Gaps in Security Awareness
Although most agree that they are responsible, 77% of IT security professionals who responded to the survey said that they have very little visibility into the applications, users, use cases, and security of mobile certificates, and 71% said they do not have full control. But what’s even more shocking, one of the most important functions—detecting anomalies—is a task that IT security is not prepared to perform. Only 38% claim they have the ability to detect mobile certificate anomalies, such as duplicate certificates, or active certificates issued to terminated employees, both of which can be used for unauthorized access.
IT Security Does Not Have Full Visibility or Control of the Use of Mobile Certificates.

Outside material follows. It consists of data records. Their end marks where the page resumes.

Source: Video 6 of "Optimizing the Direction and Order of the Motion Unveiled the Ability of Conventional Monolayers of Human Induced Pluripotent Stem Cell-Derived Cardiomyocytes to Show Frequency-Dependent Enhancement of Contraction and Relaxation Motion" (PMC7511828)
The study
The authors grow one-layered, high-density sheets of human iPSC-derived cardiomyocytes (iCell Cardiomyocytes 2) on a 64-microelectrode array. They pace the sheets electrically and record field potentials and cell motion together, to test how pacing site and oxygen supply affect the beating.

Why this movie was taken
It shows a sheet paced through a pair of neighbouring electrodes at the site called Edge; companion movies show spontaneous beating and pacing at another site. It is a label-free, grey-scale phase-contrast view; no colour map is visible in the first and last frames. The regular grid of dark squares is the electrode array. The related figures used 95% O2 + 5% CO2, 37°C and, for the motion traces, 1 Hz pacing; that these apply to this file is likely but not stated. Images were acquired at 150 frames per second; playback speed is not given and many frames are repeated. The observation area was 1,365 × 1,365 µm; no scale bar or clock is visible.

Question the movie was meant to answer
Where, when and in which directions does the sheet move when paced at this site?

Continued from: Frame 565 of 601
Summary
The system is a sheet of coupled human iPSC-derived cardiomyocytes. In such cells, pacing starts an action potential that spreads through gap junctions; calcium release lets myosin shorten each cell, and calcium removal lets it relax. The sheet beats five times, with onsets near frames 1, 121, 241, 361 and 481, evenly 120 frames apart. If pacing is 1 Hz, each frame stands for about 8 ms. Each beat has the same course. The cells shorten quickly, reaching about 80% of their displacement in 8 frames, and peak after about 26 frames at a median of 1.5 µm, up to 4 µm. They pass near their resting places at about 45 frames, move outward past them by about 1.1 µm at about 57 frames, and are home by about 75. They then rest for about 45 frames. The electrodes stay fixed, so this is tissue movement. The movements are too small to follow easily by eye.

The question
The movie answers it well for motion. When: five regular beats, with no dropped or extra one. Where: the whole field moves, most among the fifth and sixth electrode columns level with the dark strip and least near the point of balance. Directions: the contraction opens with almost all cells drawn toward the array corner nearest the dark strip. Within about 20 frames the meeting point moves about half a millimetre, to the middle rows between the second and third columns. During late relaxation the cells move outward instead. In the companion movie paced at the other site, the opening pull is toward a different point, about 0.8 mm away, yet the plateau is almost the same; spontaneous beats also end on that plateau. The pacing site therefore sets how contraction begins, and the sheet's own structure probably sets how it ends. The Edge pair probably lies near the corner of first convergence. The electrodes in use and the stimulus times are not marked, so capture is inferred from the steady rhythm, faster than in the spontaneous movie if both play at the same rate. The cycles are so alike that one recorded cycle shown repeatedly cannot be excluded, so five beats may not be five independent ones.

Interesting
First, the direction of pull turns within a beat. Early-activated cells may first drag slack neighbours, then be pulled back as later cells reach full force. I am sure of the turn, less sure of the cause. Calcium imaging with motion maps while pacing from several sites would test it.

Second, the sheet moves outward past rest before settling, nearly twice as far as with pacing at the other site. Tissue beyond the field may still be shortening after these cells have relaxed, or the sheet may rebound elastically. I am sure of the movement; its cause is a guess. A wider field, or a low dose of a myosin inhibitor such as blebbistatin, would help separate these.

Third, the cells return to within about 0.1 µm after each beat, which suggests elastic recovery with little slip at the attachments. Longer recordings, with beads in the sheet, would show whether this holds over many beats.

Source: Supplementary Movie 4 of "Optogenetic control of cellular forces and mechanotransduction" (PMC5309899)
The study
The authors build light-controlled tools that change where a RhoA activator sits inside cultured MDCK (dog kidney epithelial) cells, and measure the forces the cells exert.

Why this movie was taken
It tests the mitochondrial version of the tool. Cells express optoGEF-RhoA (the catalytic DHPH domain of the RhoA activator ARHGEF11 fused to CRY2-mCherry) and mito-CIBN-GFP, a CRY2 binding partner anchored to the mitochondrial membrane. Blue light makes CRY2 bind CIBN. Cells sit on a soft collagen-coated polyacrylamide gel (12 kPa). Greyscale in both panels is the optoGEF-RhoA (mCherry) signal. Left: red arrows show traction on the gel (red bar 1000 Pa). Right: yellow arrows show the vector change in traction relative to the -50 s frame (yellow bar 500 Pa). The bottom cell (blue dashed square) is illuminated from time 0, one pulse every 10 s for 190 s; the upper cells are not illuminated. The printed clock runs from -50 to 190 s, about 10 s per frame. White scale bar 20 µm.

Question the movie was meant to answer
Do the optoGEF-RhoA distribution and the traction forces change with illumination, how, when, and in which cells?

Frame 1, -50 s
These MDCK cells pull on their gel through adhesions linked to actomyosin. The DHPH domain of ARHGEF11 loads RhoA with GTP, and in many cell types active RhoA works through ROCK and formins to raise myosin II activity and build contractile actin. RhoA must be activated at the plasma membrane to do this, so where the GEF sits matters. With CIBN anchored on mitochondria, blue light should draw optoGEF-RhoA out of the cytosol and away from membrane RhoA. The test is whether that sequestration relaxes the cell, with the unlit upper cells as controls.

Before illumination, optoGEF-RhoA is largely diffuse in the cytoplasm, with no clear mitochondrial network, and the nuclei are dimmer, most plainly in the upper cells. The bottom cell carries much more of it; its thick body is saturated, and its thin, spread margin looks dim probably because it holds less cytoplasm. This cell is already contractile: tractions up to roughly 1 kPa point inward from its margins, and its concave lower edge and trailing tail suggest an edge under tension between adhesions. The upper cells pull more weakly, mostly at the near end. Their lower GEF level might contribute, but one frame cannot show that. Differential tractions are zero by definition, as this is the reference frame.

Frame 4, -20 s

Source: Forrester Research – IT Security’s Responsibility: Protecting Mobile Certificates
Closing the Gaps
So what can you do to close the gaps that exist in mobile certificate security? Forrester Research recommends the following steps that enterprise organizations should take to protect mobile certificates:
- Establish common policy across applications and desktops, laptops, tablets, and phones
- Identify all sources of certificates
- Map all found certificates to a single user and establish a baseline
- Enforce policy for all mobile certificates
- Detect anomalies like duplicate certificates or unrevoked certificates for terminated employees
- Respond quickly to anomalies with kill-switch-like revocation
- Prepare to quickly remediate when incidents like Heartbleed occur that require all certificates to be rekeyed, reissued, and revoked
To learn more, read the Forrester Research study, IT Security’s Responsibility: Protecting Mobile Certificates.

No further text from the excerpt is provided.